Scalability Considerations

Horizontal Scaling

  • ✅ Stateless Express servers (JWT, not sessions)
  • ✅ S3 handles concurrent access
  • ⚠️ Token usage tracking may have race conditions
    • Could use DynamoDB with atomic counters instead

Performance Optimizations

  • Python metrics calculated in parallel (ThreadPoolExecutor)
  • HTTP requests are rate-limited but concurrent
  • S3 duplicate checking is expensive (O(n) scan)
    • Could add DynamoDB index for better performance

Cost Optimization

  • Use local adapter for development
  • S3 storage is cheap (~$0.023/GB/month)
  • API costs: S3 GET/PUT requests (~$0.0004/1000 requests)
  • Consider S3 lifecycle policies to archive old artifacts

Future Enhancements (Not Yet Implemented)

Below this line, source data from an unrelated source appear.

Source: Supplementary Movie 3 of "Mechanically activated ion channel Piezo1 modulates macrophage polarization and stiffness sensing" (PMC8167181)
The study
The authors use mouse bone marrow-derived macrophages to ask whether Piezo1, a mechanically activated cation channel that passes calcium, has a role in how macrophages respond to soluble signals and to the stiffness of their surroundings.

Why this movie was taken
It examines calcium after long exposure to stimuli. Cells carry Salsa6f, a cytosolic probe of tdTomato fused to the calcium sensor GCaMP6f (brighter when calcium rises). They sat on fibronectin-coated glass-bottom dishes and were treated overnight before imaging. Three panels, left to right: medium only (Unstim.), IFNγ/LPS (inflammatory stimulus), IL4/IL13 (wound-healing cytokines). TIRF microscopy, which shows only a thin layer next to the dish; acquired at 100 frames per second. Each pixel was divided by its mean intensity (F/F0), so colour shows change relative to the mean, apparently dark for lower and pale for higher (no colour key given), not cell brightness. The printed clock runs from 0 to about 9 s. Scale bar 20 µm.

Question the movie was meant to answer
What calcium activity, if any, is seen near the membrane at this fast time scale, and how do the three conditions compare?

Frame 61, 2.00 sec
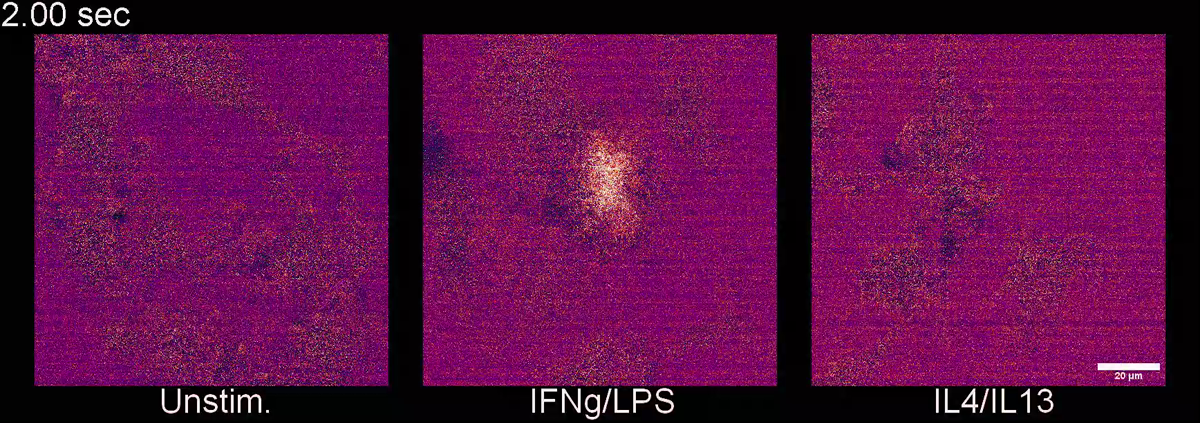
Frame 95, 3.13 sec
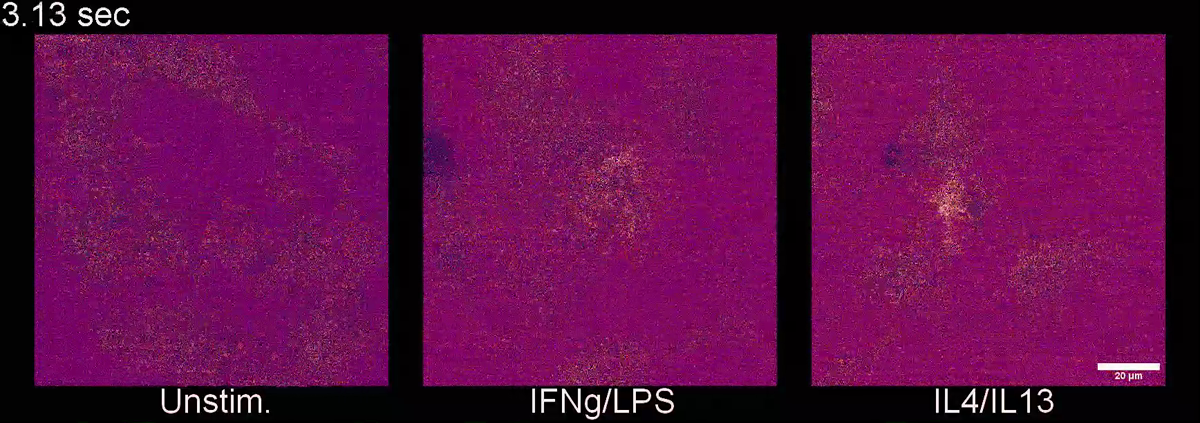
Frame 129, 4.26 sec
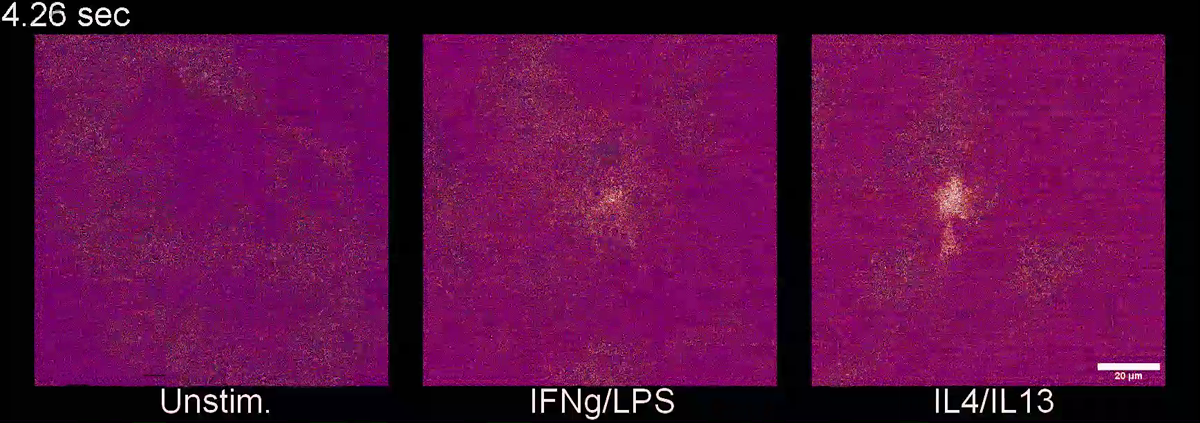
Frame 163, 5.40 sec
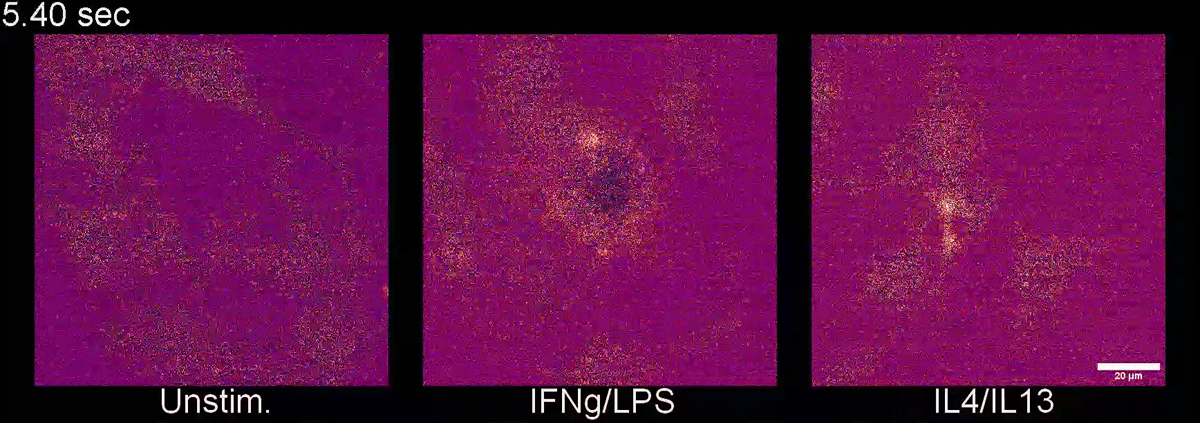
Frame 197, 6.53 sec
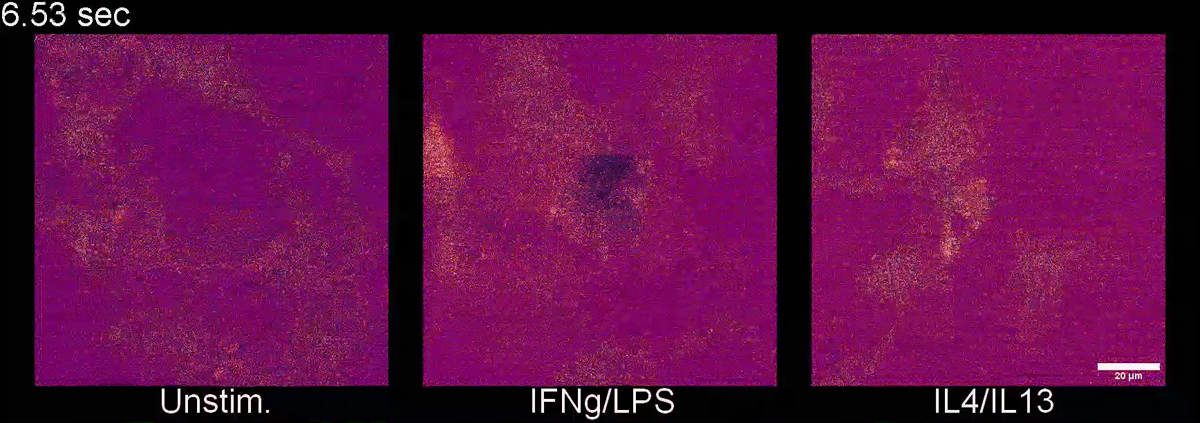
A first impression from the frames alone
A marginal flash abuts a central drop, with a sharp border between them. Seen: at 3.56 s a small bright site lies directly against a zone well below its mean; by 3.83 s the flash is gone and the low zone has largely recovered. At 5.36 to 5.40 s a bright spot near the same margin again borders a newly low centre. Counterexample: the flash near 4.8 s occurs while the centre is not low. Established: free calcium should cross a few micrometres quickly and blur such a border. Inference: the pairing could be a local contraction or rocking that presses the margin to the glass and lifts the centre, with or without stretch-gated calcium entry; a diffusion barrier such as the nucleus or packed organelles; or a centre merely resting below a mean inflated by earlier peaks.

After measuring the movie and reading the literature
Brief calcium flash beside a quiet zone
In one macrophage treated overnight with inflammatory stimuli, two of seven brief flashes appeared beside a dark central zone, most likely a local calcium flicker next to a region already fading to its quiet level, although a small vertical movement of the cell was not tested.

What could not be tested comes first. The movie shows no tdTomato channel, so a small vertical movement of the cell cannot be separated from calcium. Everything below concerns one cell in one field.

The bright-beside-dark picture is real. At 3.56 s a patch flashes about 9 µm from a zone below its own mean, both far above noise, and most of it is gone a quarter second later. At 5.40 s a second site about 5 µm away repeats the pairing. It is not the rule: the centre was low in 2 of 7 flashes and the core in 3 of 7.

The site is not the cell margin. Frame-to-frame noise gives a rough picture of the cell and places both sites inside it, on the shoulder of a bright patch well away from the nucleus. The border is about 4 µm wide rather than sharp. In the first event brightness spreads across it; in the second it does not, and the dark zone deepens as the flash fades. My earlier claim that ordinary diffusion explains both is withdrawn.

The most likely account, about 65%, is a local flicker beside a zone returning to its quiet level. In both pairings the dark zone was declining before the flash. The zone had very large peaks earlier, which raise the mean used for normalisation. Measured against each pixel's 20th percentile, the dark zone disappears at the flash peaks, although this test is partly circular and the median does not remove it.

Some measurements speak against this. After event 2 the core falls below its usual quiet level. After frame 100, site 2 and the core move weakly in opposite directions with the two faster filters but not the slowest, mainly through one event. The positive coupling of site 1 and centre is largely carried by earlier peaks and is borderline after frame 100. Rocking or contraction therefore keeps about 20%. Sideways motion fits poorly: 5-14% of the pattern, against 53% for a simulated one-pixel shift.

The source paper plots flickers as centroids clustered at what looks like this site (matched by eye) but does not discuss the dark zone. Ellefsen 2019 reports local Piezo1 flickers kept local by restricted diffusion; store-release puffs are an alternative. Which channel acts here is untested. The two other movies opened are too slow to help.

Conclusion: a known kind of flicker, with dark contrast probably from normalisation. Decisive test: green/red ratio from a quiet baseline across many flashes.

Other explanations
1. Local contraction or rocking (about 20%, raised). For: both pairings; fast antiphase of site 2 with core after frame 100; slight extra centre dip in event 1. Against: 5 of 7 flashes occur with the centre above its mean; sideways motion explains R2 0.14 and 0.05, while a synthetic 1 px shift gives 0.53 (a 0.5 px shift gives 0.16, but with a peak of about 5 against +46); averaged cell position moves at most 0.4 px. Vertical motion is untested.

2. Barrier or calcium sink between the zones (about 8%). For: event 2 border does not move in. Against: event 1 does cross; frames 61 and 79 peak in both zones; nucleus lies about 25 µm away.

3. Slow bleaching or height drift making the centre dark late (about 5%). For: PC1 (50% of variance) is a slow centre-versus-surround trend; Fig. 2j IFNγ/LPS traces fall over time. Against: centre recovers to high values at frame 212.

4. Codec or colour artefact (about 2%). Frame-difference jumps come every 60 frames, near 61, 121, 181 and 241, not at 108 or 163; luminance is not clipped.

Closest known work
PMC8167181 (source, opened): same flickers as centroids and frequency; dark neighbour not described. Nearest other paper: PMC6685976, Ellefsen 2019 (opened, passages): TIRF Piezo1 flickers near high traction, stated to stay local because cytosolic calcium diffusion is restricted. Same: local flash that need not fill its surroundings. Differs: fibroblasts and stem cells, F0 from the first ~100 frames, no dark neighbour. PMC7253181 (opened, passages): store-release puffs over global signals in TIRF in HEK cells, with filtering to separate them; an alternative source. PMC6127726 and PMC9518861: openings only. Left as new: only the description of two flashes beside a dark zone in one macrophage, which has an ordinary likely cause.

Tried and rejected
A general antiphase rule: not found over the whole movie, though site 2 shows weak antiphase after frame 100; site 1-site 2 coupling (0.50-0.64) shows the measure can detect a relation. Flash-triggered centre step: mean +15.8 over 8 picks, with frames 108 and 109 the same event; mean hides falls in 3 of 7 events. Free diffusion as the full account: rough Gaussian fits (R2 0.4-0.6) spread in event 1, but fits fail after frame 166 in event 2 and its border does not advance, so I withdraw the estimate of a diffusion coefficient. Sideways motion: poor fit with synthetic controls. First background-relative traces carried a noise offset; recomputed.

Based on the project spec, potential additions:

  1. Web UI: Pleasant browser interface for artifact management
  2. Artifact Search: Regex search over names/descriptions
  3. Version Ranges: Support "~1.2.0" and "^1.2.0" notation
  4. Lineage Graph: Visualize parent model relationships
  5. License Compatibility: Check GitHub license vs Model license
  6. Partial Downloads: Download just weights or datasets
  7. Model Ingest: Automatic HuggingFace model ingestion
  8. Health Dashboard: Real-time system metrics visualization
  9. Pagination: For large artifact listings
  10. Tracks: Performance, Security, or High-Assurance specialization

Troubleshooting

Common Issues

Issue: Python subprocess timeout

  • Cause: Metric calculation taking >60s
  • Solution: Increase timeout in RunPipeline, or optimize Python metrics

Issue: S3 permission denied

  • Cause: AWS credentials not configured or insufficient permissions
  • Solution: Set AWS credentials, ensure IAM role has S3 access

Issue: Token usage limit exceeded

  • Cause: Token used >1000 times
  • Solution: Re-authenticate to get new token

Issue: Duplicate URL error

  • Cause: Artifact with same URL already exists
  • Solution: Update existing artifact instead of creating new one

Conclusion

This architecture demonstrates:

  • Separation of Concerns: Clear layers (API, business logic, storage, metrics)
  • Extensibility: Easy to add new metrics, storage backends, routes
  • Testability: Multiple adapters for different test scenarios
  • Security: JWT auth, bcrypt passwords, audit logging
  • Cloud-Native: AWS S3 for persistence, scalable design
  • Hybrid Power: Node.js for API + Python for ML/data science

The UML diagram captures this complex system in a comprehensible visual format, showing all major components and their relationships.